La Bulgarie est devenue le 21e membre de la zone euro, rejoignant l'union monétaire après un parcours marqué par l'instabilité politique et une opinion publique divisée. Cette décision, qui voit le remplacement du lev bulgare par l'euro, positionne la Bulgarie aux côtés des autres membres de la zone euro, bien que le pays soit le plus pauvre de l'Union européenne, selon Reuters.
La transition a été une source de discorde en Bulgarie, divisant la population de 6,5 millions d'habitants. Les sondages d'opinion indiquent une division presque égale entre ceux qui accueillent favorablement l'euro et ceux qui nourrissent des réserves. Pour les Bulgares plus jeunes, urbains et entrepreneurs, l'adoption de l'euro est considérée comme une étape positive, intégrant davantage la nation dans le courant dominant européen, après son adhésion à l'OTAN, à l'UE et à la zone Schengen.

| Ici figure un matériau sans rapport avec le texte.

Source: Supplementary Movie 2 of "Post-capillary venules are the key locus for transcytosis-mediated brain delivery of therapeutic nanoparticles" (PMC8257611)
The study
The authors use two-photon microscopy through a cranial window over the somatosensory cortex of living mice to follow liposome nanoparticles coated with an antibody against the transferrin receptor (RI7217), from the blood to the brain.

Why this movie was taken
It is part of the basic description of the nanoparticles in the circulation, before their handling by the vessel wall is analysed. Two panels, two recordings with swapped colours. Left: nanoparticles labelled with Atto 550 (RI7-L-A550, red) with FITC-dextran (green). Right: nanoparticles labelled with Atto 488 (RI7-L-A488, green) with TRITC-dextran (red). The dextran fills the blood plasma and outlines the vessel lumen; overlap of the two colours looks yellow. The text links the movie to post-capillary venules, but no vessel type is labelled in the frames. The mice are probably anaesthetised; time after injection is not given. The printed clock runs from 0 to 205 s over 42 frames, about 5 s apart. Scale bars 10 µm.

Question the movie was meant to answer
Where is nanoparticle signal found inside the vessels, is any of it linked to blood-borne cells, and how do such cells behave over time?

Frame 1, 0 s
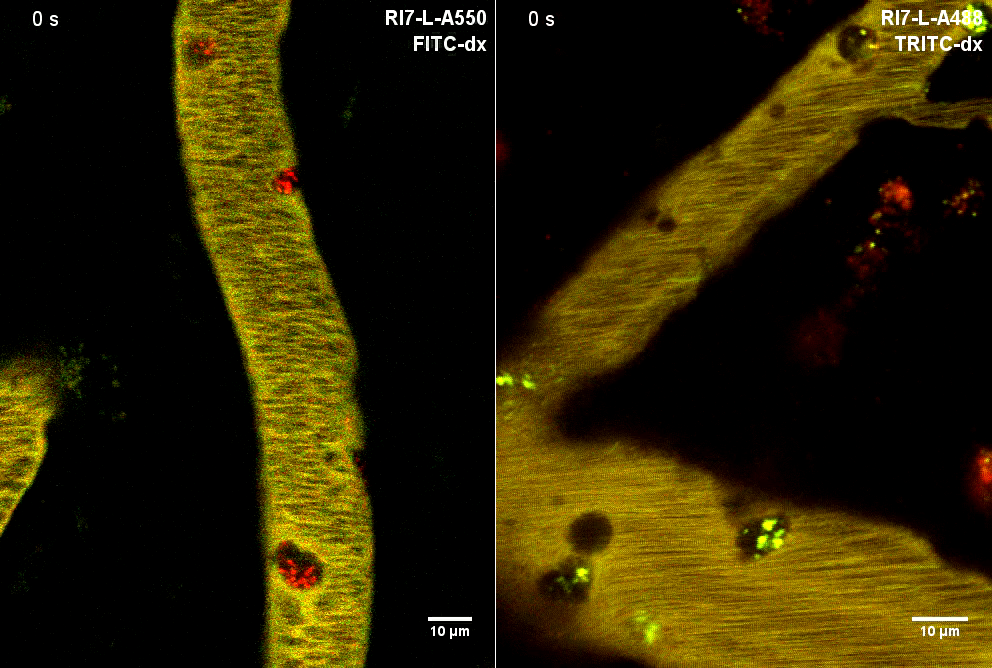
The system is the cortical microcirculation: endothelial tubes carrying plasma, red cells, platelets and leukocytes, with a barrier that keeps large solutes out of the brain. The nanoparticles' antibody targets transferrin receptor, which brain endothelium expresses, but blood-borne cells could also capture the particles. The movie asks where the particles reside and what their carriers do.

At the start, dextran stays within sharply bounded lumens, so the barrier looks grossly intact. The plasma shows both signals, consistent with many nanoparticles still circulating freely, though some channel bleed-through could add to this. Red cells exclude dextran and pass too fast to resolve, leaving only fine streaks across the lumen. A few small nanoparticle spots sit on the wall of the narrower right-hand branch beside its side capillary, and larger clusters lie at the right-hand vessel junction; endothelial binding could hold either.

Against that flow, several rounded cells about 8–10 µm wide appear as crisp dextran-free silhouettes, so they must be nearly stationary or slow. They are probably leukocytes held at the endothelium, which in other work favours venules. Several hold bright nanoparticle clusters, suggesting uptake or surface binding; a neighbouring round cell in the right panel has almost none, so association is selective. Smaller dark bodies there, about 3 µm, may be platelets.

Outside the right-hand vessels, cell-sized patches with mainly dextran-channel signal, and specks with signal in both channels, may be perivascular macrophages, although autofluorescence is possible. Motion cannot be judged yet.

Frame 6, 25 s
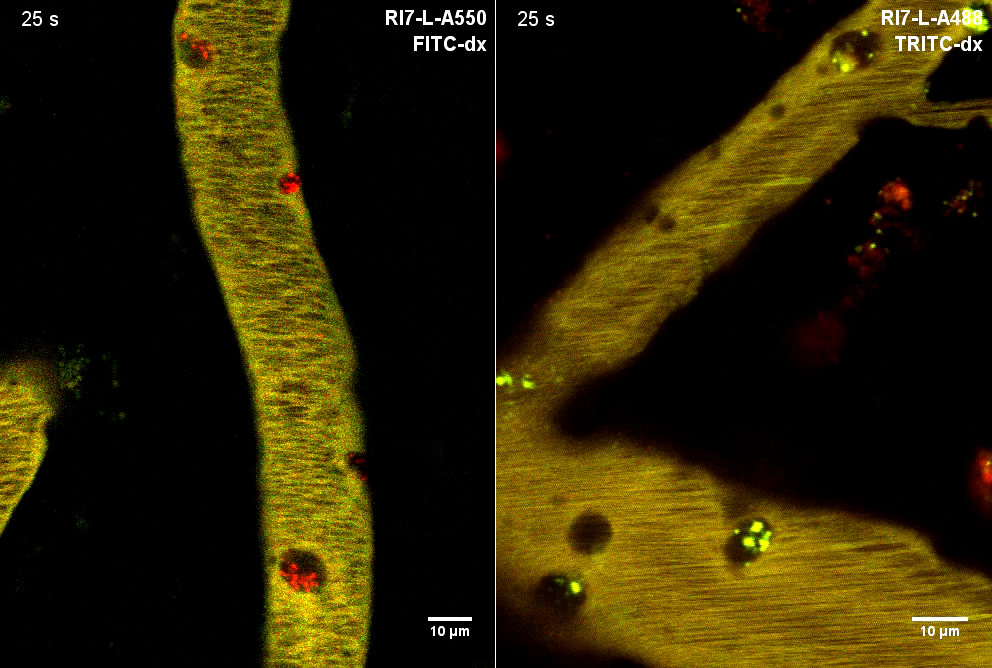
The nanoparticle-bearing cells stay at the wall against the flow, supporting adhesion to the endothelium, most likely by leukocytes. They are not static: the cell beside the upper wall of the large right-hand vessel shifts about 2 µm over 25 s, compatible with slow crawling (roughly 4–5 µm/min), and the lower-left carrier of that vessel moves farthest, about 3 µm toward and along its wall (near 7 µm/min). Neighbouring wall landmarks and the nearly nanoparticle-free round cell stay put, so tissue drift does not explain this. Blood keeps streaming past, and a cell-sized silhouette without obvious nanoparticle clusters appears in the left vessel only at 15 s, probably an unattached or briefly tethered cell.

The clusters stay with their carriers but change arrangement. In the lower-left carrier, several spots give way to one dominant spot as its outline becomes rounder. The round cell in the narrower branch first shows only small spots; from 15 s a large cluster brightens on one side of it. Vesicle traffic, cell reshaping or rotation through the optical section could all do this, so internalisation remains unproven. Another cluster deeper in the large vessel drifts and fades, probably as its carrier leaves focus. The small presumed platelets also persist, suggesting that they too are attached.

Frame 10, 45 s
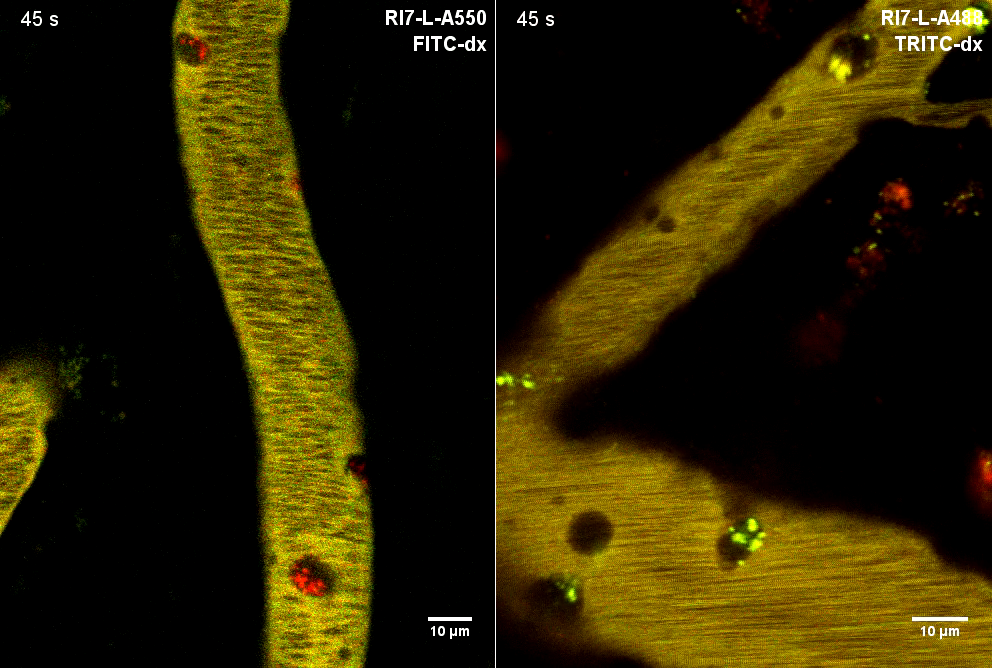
The nanoparticle-bearing cells keep crawling along the endothelium rather than being swept away, each at its own pace. In the left vessel, the large lower carrier advances steadily by about 2.5 µm in 20 s (7–8 µm/min), while the upper one barely moves along the vessel and only settles about 0.5 µm closer to its wall. Such different paces in one vessel suggest that each cell's own grip and motility matter, although local flow could differ too. In the large right-hand vessel, the upper-wall carrier moves about 1.5 µm; its bright clusters gather on the trailing side, leaving the leading side dark, perhaps because polarisation partitions vesicles from the nucleus. The lower-left carrier there slows to about 1.5 µm in 20 s. The nearly nanoparticle-free round cell remains fixed.

The round cell in the narrower branch stays put while its large cluster brightens further and comes to dominate one side, most simply by the cell turning in place or settling through the section.

The small wall-hugging carrier in the left vessel shrinks gradually to a trace. It probably slides around the vessel's curvature out of the optical section; nothing shows it entering tissue. A large silhouette prominent only at 30 s is probably a passing cell. The bright clusters at the right-hand vessel junction stay fixed, so endothelial binding or a stationary carrier are both possible.

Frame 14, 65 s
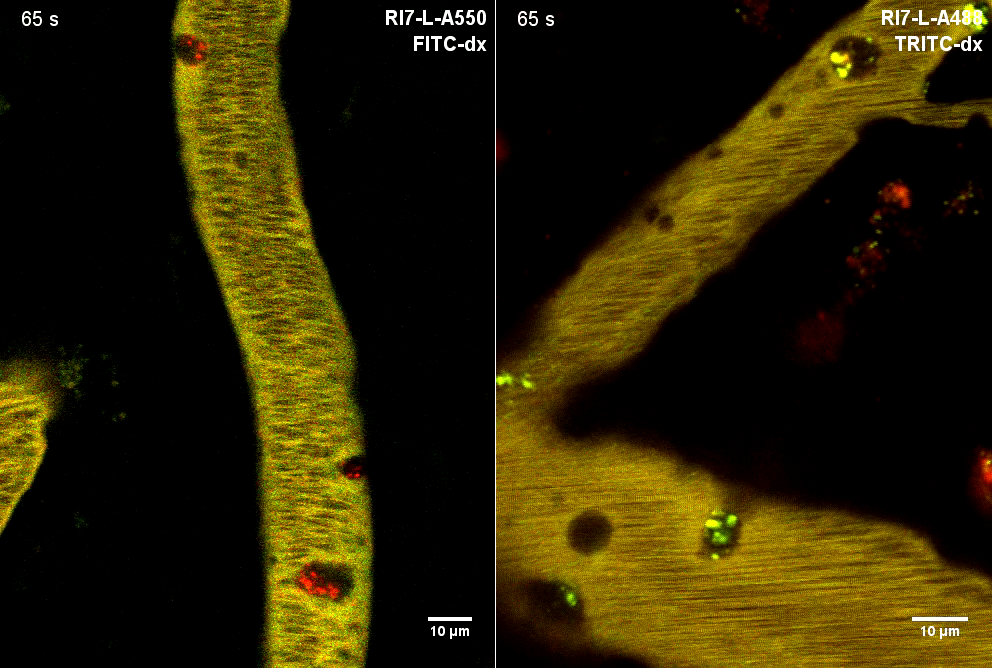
The carriers behave increasingly like motile, polarised leukocytes. In the left vessel, the large lower carrier stretches from about 11 to 13 µm and narrows slightly: its nanoparticle-poor front extends roughly 4 µm, mostly by 60 s, while its cluster-rich rear advances only about 1.5 µm. This extension is mostly across the vessel axis, which drag by the blood would not readily produce, so active crawling is likely, probably by actin-driven protrusion. The upper-left carrier barely moves.

In the large right-hand vessel, the upper-wall carrier's clusters move forward about 5 µm, fastest between 45 and 55 s, and its trailing edge follows by a similar distance, while its leading edge gains only about 2.5 µm. Its dark leading portion therefore shortens and the clusters come to span most of the cell, as if the rear catches up after a protrusion; tilting could look similar. Clusters travelling with these bodies show firm association, but not whether the particles are internalised. The nearly nanoparticle-free cell and the presumed platelets stay fixed, and dextran shows no new leak.

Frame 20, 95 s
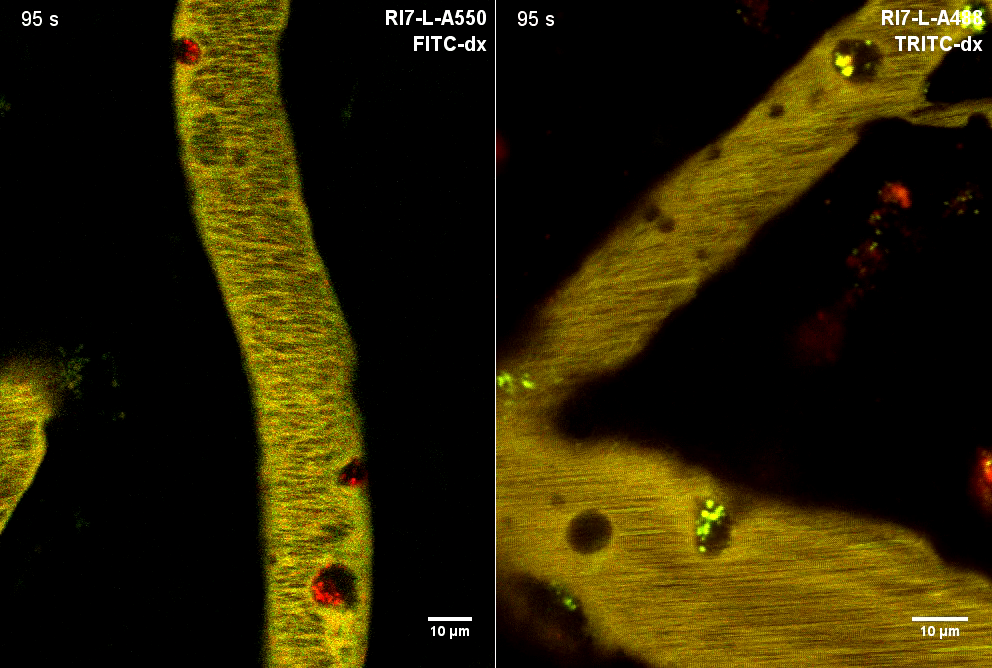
The large lower carrier in the left vessel now completes what looks like a crawling step. Its cluster-rich rear advances about 4 µm at a steady pace over the 30 s, while its nanoparticle-poor front gains less than 1 µm, so the cell shortens from about 13 to 10 µm and rounds up. Extension followed by rear retraction fits actomyosin-driven leukocyte motility and strengthens that reading over drag, and the clusters travel with the rear.

The large right-hand vessel's upper-wall carrier slows: its leading edge gains about 1–1.5 µm in 30 s and its clusters about 2.5–3 µm. It elongates, and the clusters line up along one side, showing that they redistribute within or on the cell, or that it turns. The upper-left carrier's profile shrinks against its wall, and the right panel's lower-left carrier loses its rounded outline as its clusters dim. Both are probably flattening against the wall or leaving focus; neither visibly exits the vessel. A small carrier on the left vessel's wall, just above the large one, instead becomes rounder and its clusters brighten as it comes into the section.

A cell-sized silhouette emerges beside the lower-left carrier at 70–75 s and fades by 85–90 s, and faint silhouettes appear in the left vessel at 95 s; these are probably briefly tethered or passing cells. The nearly nanoparticle-free cell stays fixed, so adhesion alone requires neither nanoparticle load nor crawling.

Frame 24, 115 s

Cependant, les segments plus âgés, ruraux et plus conservateurs de la population expriment la peur et le ressentiment face à ce changement. Le lev, qui signifie lion, est la monnaie nationale depuis 1881. Depuis 1997, le lev est arrimé à d'autres devises européennes, initialement le deutsche mark, puis l'euro.
Les troubles politiques ont encore compliqué la transition. Le gouvernement de coalition du Premier ministre Rosen Zhelyazkov a été confronté à un vote de confiance le 11 décembre.
Les magasins bulgares affichent les prix en lev et en euros depuis août en préparation du passage à la nouvelle monnaie. L'adoption de l'euro représente une étape majeure pour la Bulgarie, mais la voie à suivre nécessite de tenir compte des préoccupations d'une population divisée et de maintenir la stabilité politique.